Appearance-related concerns are common following burns. However, there is minimal research that has specifically investigated patients' reactions when they looked in the mirror for the first time following facial burns. The current study aimed to investigate patients' reactions and factors associated with distress. Burns patients (n=35) who had sustained facial injuries completed a questionnaire which examined their reactions when looking in the mirror for the first time. Data were collected between April and July 2013. Participants had sustained their burn injuries 12 months prior to participating, on average (ranging from one to 24 months).

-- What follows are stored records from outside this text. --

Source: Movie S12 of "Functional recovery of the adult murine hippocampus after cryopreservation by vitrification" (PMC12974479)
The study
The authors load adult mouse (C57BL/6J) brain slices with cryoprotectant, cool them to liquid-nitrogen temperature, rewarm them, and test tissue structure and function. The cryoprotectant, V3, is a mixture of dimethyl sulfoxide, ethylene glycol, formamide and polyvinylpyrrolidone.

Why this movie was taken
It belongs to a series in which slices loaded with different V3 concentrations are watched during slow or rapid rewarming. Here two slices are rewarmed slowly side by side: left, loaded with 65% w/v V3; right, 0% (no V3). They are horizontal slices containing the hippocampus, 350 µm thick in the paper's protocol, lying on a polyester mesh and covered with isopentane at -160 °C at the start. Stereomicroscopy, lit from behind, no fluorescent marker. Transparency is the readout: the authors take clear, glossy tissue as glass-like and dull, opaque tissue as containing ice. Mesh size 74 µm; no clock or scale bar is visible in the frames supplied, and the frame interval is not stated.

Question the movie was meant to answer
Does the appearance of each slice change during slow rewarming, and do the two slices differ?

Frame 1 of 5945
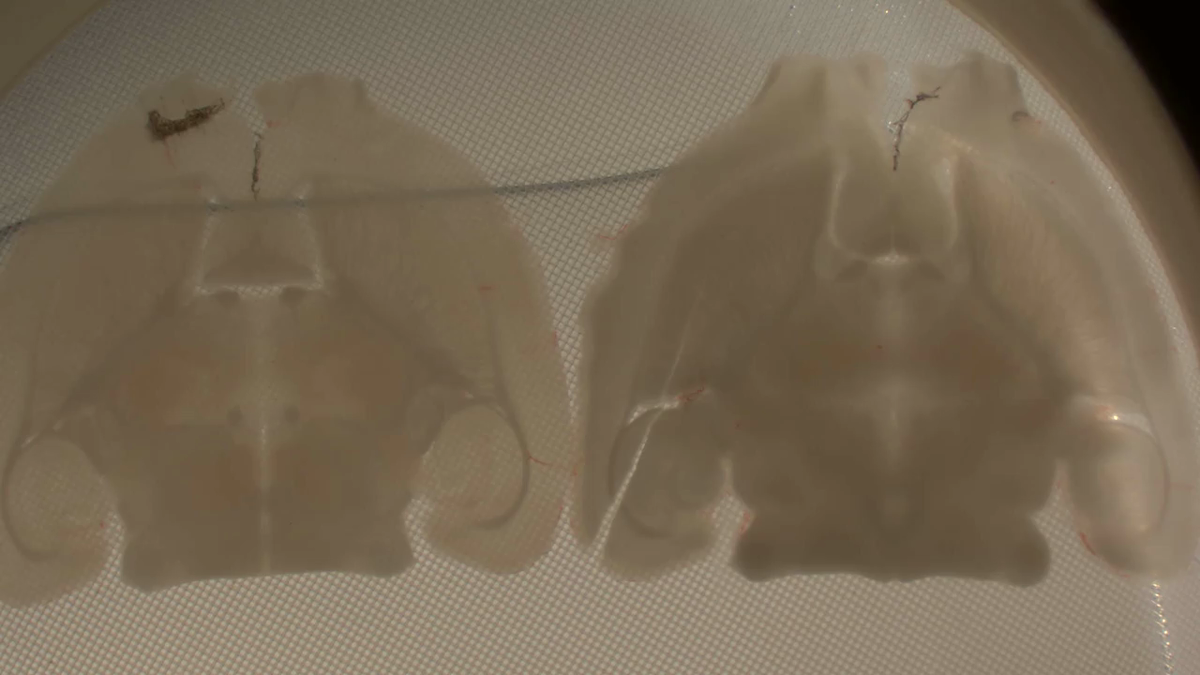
Two adult mouse brain slices lie on the mesh, each a horizontal section with frontal cortex at one end, septum and striatum behind it, thalamus and midbrain in the middle, and the hippocampal regions curling at the posterolateral edges. In life, water fills their neurons, glia and extracellular space. On cooling, that water normally crystallises, and ice draws water out of cells, concentrates solutes and can disrupt membranes and synapses. V3's small solutes interfere with water's ordering and, with PVP, raise viscosity, so at high concentration the water can solidify as a glass. Slow rewarming tests that state: once the glass softens, water regains mobility and may crystallise before everything melts.

At this cold start, the 65% slice is pale and fairly even, with mesh faintly visible through its thinner-looking hippocampal regions, consistent with vitrified tissue. The 0% slice is hazy: its striatal bundles are veiled, its cortex hides the mesh, and its external capsule is a blurred pale band. A companion slice with 45% V3, reported as fully crystallised on cooling, starts with the same pale capsule, so residual ice is a good reading here. Density of thalamus and midbrain is weaker evidence, because myelin scatters too and V3 could clear tissue by matching its refractive index. A narrow split crosses the 0% slice near one hippocampus; whether freezing or handling caused it is unknown.

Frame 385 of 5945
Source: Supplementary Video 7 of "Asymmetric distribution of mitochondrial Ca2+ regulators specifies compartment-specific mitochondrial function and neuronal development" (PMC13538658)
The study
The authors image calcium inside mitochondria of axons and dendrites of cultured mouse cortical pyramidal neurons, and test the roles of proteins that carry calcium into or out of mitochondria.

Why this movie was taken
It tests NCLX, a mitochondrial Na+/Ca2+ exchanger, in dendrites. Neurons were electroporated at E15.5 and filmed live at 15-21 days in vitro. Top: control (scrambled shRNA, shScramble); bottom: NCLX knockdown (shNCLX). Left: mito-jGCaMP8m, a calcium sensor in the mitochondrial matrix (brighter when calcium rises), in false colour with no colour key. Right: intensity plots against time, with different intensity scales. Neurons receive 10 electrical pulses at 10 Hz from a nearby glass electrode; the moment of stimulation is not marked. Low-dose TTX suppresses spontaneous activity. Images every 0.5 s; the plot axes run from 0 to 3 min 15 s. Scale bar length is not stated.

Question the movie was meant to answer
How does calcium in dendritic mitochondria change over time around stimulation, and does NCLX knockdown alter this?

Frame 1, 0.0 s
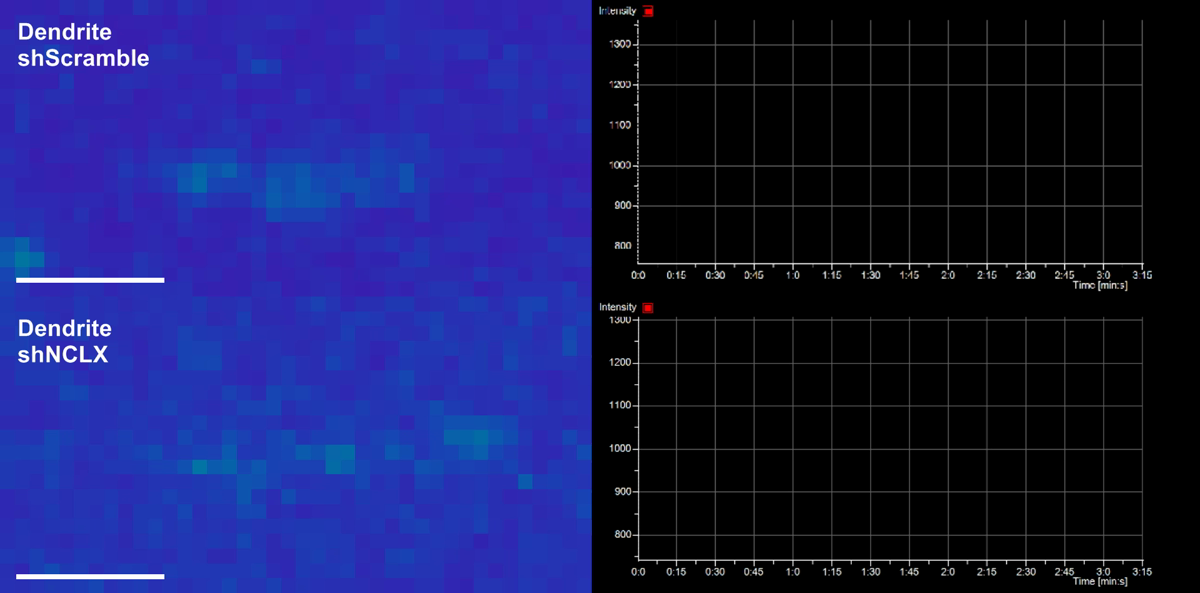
Dendritic mitochondria in these cortical pyramidal neurons take up calcium when activity raises it around them. In neurons generally, spikes and synaptic input open calcium channels in the dendritic membrane, and the ER can release stored calcium beside mitochondria. The ER seems essential here: in this study's companion recordings, dendrites given CPA, which stops the ER refilling, show no mitochondrial response to a second train. The strongly negative matrix voltage drives calcium through the uniporter (MCU), whose gatekeeper subunits keep it mostly shut while calcium outside is low. Matrix calcium can stimulate dehydrogenases and so match ATP supply to demand. Phosphate buffers much of it, and NCLX returns it to the cytosol in exchange for sodium. If NCLX is the main exit here, its knockdown should mostly slow recovery after the ten-pulse train, and perhaps raise resting calcium. If other routes dominate, such as TMEM65, whose loss reduces sodium-dependent release from mouse brain mitochondria (PMC13254257), the decay should change little.

Both dendrites now look close to rest, with matrix calcium low: mito-jGCaMP8m is only slightly above background, in a short, broken row of mitochondria in the control and in a few separate spots in the knockdown. TTX probably helps keep them quiet. The knockdown mitochondria are not obviously brighter, but sensor expression and mitochondrial content also set this dim signal, so one frame cannot show that resting calcium is equal. Neither trace has begun, so there is no response to judge yet.

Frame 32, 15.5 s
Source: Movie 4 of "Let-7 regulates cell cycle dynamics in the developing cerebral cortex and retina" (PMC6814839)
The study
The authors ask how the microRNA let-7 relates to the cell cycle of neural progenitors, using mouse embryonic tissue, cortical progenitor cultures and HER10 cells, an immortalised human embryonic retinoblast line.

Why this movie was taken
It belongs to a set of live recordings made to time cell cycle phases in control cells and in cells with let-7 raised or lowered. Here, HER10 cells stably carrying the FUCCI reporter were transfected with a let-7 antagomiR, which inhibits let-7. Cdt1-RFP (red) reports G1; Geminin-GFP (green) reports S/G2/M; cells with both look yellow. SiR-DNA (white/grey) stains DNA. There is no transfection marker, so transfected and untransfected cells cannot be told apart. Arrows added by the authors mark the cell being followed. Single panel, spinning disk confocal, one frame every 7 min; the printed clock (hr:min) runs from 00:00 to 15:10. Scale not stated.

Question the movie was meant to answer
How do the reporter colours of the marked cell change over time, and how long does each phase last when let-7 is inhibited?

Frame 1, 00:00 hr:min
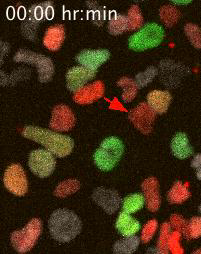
HER10 retinoblasts are immortalised and cycle without synchrony, and the FUCCI reporter reads each cell's position through regulated protein destruction. From other work, SCF-Skp2 removes the Cdt1 fragment once S phase begins, whereas APC/C removes the Geminin fragment from late mitosis through G1. Cdt1-RFP therefore builds up during G1, overlaps with rising Geminin-GFP around the G1/S transition, and then gives way to Geminin until division. let-7 is known in other cells to repress cell cycle drivers such as cyclin D and CDK6, so the antagomiR might relieve a brake on this sequence. This recording tests how long each phase lasts, although any given cell may not have taken up the antagomiR.

The marked cell is in G1: its nucleus carries moderate Cdt1-RFP and no evident Geminin-GFP. Its time since division is unknown, so this G1 can be timed only from here onward. Around it, the population spans the cycle, with Cdt1-only nuclei, Geminin-only nuclei in S/G2, and double-positive nuclei probably near S-phase entry, including one touching the marked cell. Nuclei showing only SiR-DNA may be newly divided cells that have not yet accumulated Cdt1, or cells expressing little reporter. Most nuclei have the smooth, diffuse chromatin of interphase.

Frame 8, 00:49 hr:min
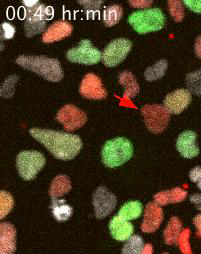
The marked cell stays in G1: its nucleus keeps a similar level of Cdt1-RFP with no evident Geminin-GFP, so SCF-Skp2 has probably not yet begun clearing Cdt1. Its double-positive neighbour is moving on, losing about a third of its Cdt1 within 49 minutes while Geminin stays nearly level; the teardrop nucleus to the left does the same. This fits destruction of Cdt1 in early S phase, before Geminin has risen much. SiR-DNA also brightens in all nuclei during the first half hour, so paler hues alone are not a reporter change.

Two reporter-negative cells are in mitosis. Near the upper left corner, one holds a compact chromosome plate from at least 00:28 to 00:35; by 00:42 it has split into two masses, which move apart by 00:49, so APC/C has released sister chromatids there. Below the marked cell, a large reporter-negative nucleus enters mitosis: its SiR-DNA grows coarser by 00:35, resolves into condensed threads at 00:42, and by 00:49 is a compact, partly ring-like mass, probably prometaphase. Death by chromatin collapse is less likely after such threads, but only chromosome separation would settle it. These cells passed G2 without visible Geminin, so at least some SiR-DNA-only nuclei express little reporter and cannot be phased by colour.

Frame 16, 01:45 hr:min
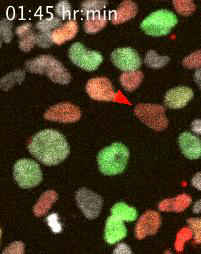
The dividing cell below the marked cell is now clearly mitotic, which settles the earlier doubt about chromatin collapse. At 00:56 most of its chromosomes have gathered into a plate, with stragglers on both sides. By about 01:10 nearly all have joined, as expected when kinetochores attach to both spindle poles. The plate then persists to 01:45 without separating. In many human lines metaphase takes roughly 20-30 minutes, so the spindle checkpoint may still be holding back APC/C, perhaps over a few poorly attached chromosomes. SiR-DNA or light exposure could also slow it, and let-7 inhibition cannot be inferred from one cell.

The marked cell remains in G1: Cdt1-RFP persists, and its slightly browner hue is too small a change to call Geminin onset. Its neighbour and the double-positive pair to the left keep shifting toward Geminin, consistent with progress into S phase. The larger of that pair also rounds up from a teardrop shape, but its diffuse chromatin argues against mitotic entry.

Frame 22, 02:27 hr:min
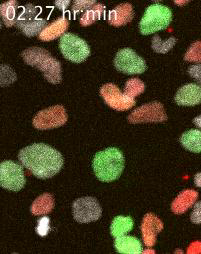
The mitotic cell is still held in metaphase: its chromosomes form one compact SiR-DNA plate that swings more upright but never splits, about 75 minutes after alignment looked nearly complete. This strengthens the case for a spindle checkpoint delay, with APC/C still unable to trigger sister separation. Whether unattached kinetochores, SiR-DNA or light exposure is responsible cannot be told here.

The marked cell remains in G1, now observed for nearly two and a half hours. Its nucleus stretches into a wedge, but Cdt1-RFP persists without clear Geminin, so the shape change probably reflects crawling or crowding rather than a cycle step. Its former double-positive neighbour has drawn away and become predominantly Geminin-positive, consistent with continued Cdt1 destruction in S phase.

Elsewhere, a Cdt1-rich nucleus bends around a smaller one, while a kidney-shaped Geminin-positive nucleus fills out its notch. Both keep diffuse interphase chromatin, so these are probably mechanical deformations in motile cells, not preparations for division.

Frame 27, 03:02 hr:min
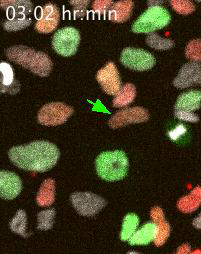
The held metaphase cell finally divides: its plate is intact at 02:34, splits by 02:41, and forms two well-separated masses at 02:48. APC/C has therefore been released, freeing separase to cut cohesin, so the hold was a delay of roughly 90 minutes, not a permanent arrest. By 03:02 both daughter nuclei are decondensing, with irregular outlines but no visible reporter.

At the opposite edge, a Geminin-positive cell enters mitosis. Its chromatin coarsens by 02:41; by 02:48 Geminin has spread dimly through the cell around a horseshoe of chromosomes, showing nuclear envelope breakdown. A plate forms by 03:02, while surviving Geminin suggests APC/C-Cdc20 is not yet destroying it.

At the left edge a third, very different mass comes into view at 02:41: smooth, uniformly intense SiR-DNA with a curved outline, against a paler nucleus. It shows no chromosome arms and no surrounding Geminin. A mitotic figure from a reporter-negative cell and collapsed chromatin of a dying cell both remain possible.

The marked cell still carries Cdt1-RFP, but its hue drifts slightly toward double-positive. The authors' arrow changes at 02:48, probably their call of Geminin onset near G1/S; the signal shift itself is subtle. That gives at least 2 h 40 min of observed G1.

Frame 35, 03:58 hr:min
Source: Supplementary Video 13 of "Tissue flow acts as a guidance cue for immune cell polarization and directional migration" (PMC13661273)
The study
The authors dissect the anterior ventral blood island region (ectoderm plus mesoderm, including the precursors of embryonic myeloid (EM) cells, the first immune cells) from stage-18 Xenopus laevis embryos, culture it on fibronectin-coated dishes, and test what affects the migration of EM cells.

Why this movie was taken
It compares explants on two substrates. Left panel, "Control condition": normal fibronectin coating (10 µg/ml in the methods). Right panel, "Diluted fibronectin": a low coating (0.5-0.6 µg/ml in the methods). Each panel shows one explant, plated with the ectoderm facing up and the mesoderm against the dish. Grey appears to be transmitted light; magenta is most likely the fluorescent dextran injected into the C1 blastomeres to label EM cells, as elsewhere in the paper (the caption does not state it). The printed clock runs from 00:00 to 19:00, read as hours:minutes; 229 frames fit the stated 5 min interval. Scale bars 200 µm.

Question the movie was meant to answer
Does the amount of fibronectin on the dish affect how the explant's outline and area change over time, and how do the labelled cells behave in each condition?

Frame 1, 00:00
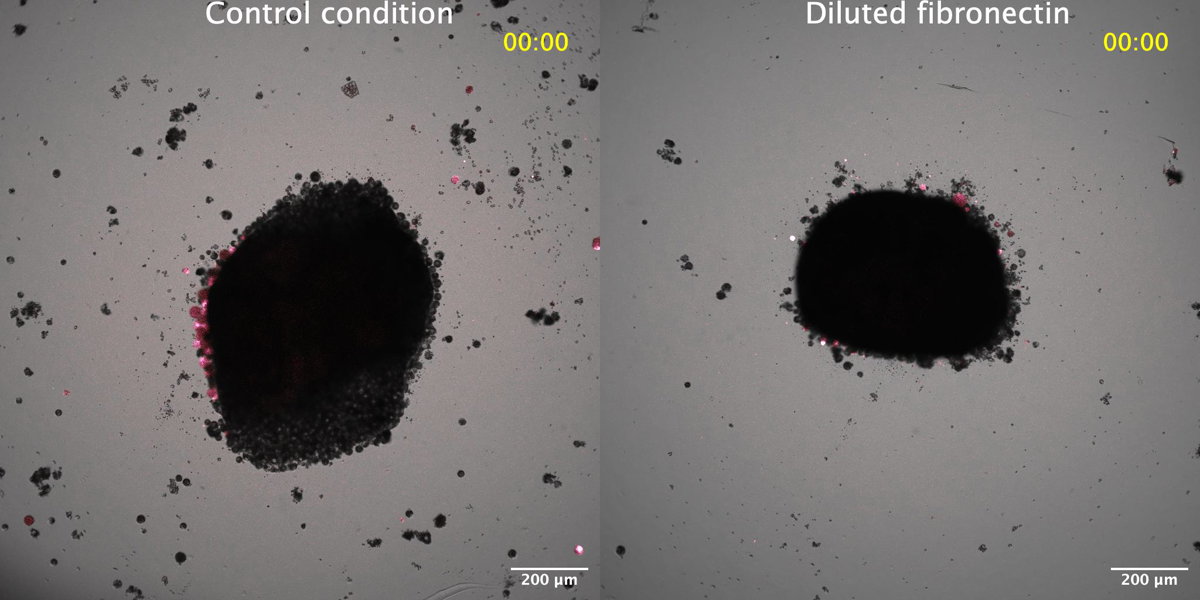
Each explant is a two-layered piece of embryo: an ectodermal sheet above mesoderm that includes the embryonic myeloid precursors. In the embryo, these cells leave the anterior ventral blood island and disperse through the tissues before circulation begins. Here the mesoderm faces fibronectin, which in Xenopus mesoderm is known to be gripped mainly through α5β1 integrin. That grip lets cells anchor protrusions and pull, while cell-cell adhesion and cortical tension tend to round the tissue up. Reducing fibronectin should shift this balance, so the experiment asks whether the tissue still spreads and whether the myeloid cells can move within or out of it.

At the start, both explants are compact and thick, their yolky cells blocking most of the light. The control tissue thins at two opposite ends into layers where individual round cells can be resolved, either early flattening or simply thinner cut tissue. The diluted-fibronectin explant is smaller, smooth and uniformly dense, so each must be judged against its own starting area. Dextran-labelled cells, presumably myeloid precursors, line one flank of the control as rounded cells without clear protrusions; only a few show at the other explant's rim. More may lie hidden, since the opaque tissue probably masks their fluorescence. The scattered cells outside are probably dissection losses, not migrants.

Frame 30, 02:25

Forty seven percent (n=16) of patients were worried about looking for the first time, 55% (n=19) were concerned about what they would see, and 42% (n=14) held negative mental images about what their faces looked like before they looked. twenty seven percent (n=9) of patients initially avoided looking, 38% (n=13) tried to 'read' others' reactions to them to try to gauge what they looked like, and 73% (n=25) believed that it was important for them to look. Mean ratings suggested that patients found the experience moderately distressing. Patients most often found the experience less distressing compared to their expectations. Distress was related to feeling less prepared, more worried and increased negative mental images prior to looking. In conclusion, patients' reactions to looking in the mirror for the first time vary. Adequately preparing patients and investigating their expectations beforehand is crucial. The findings have a number of important implications for practice.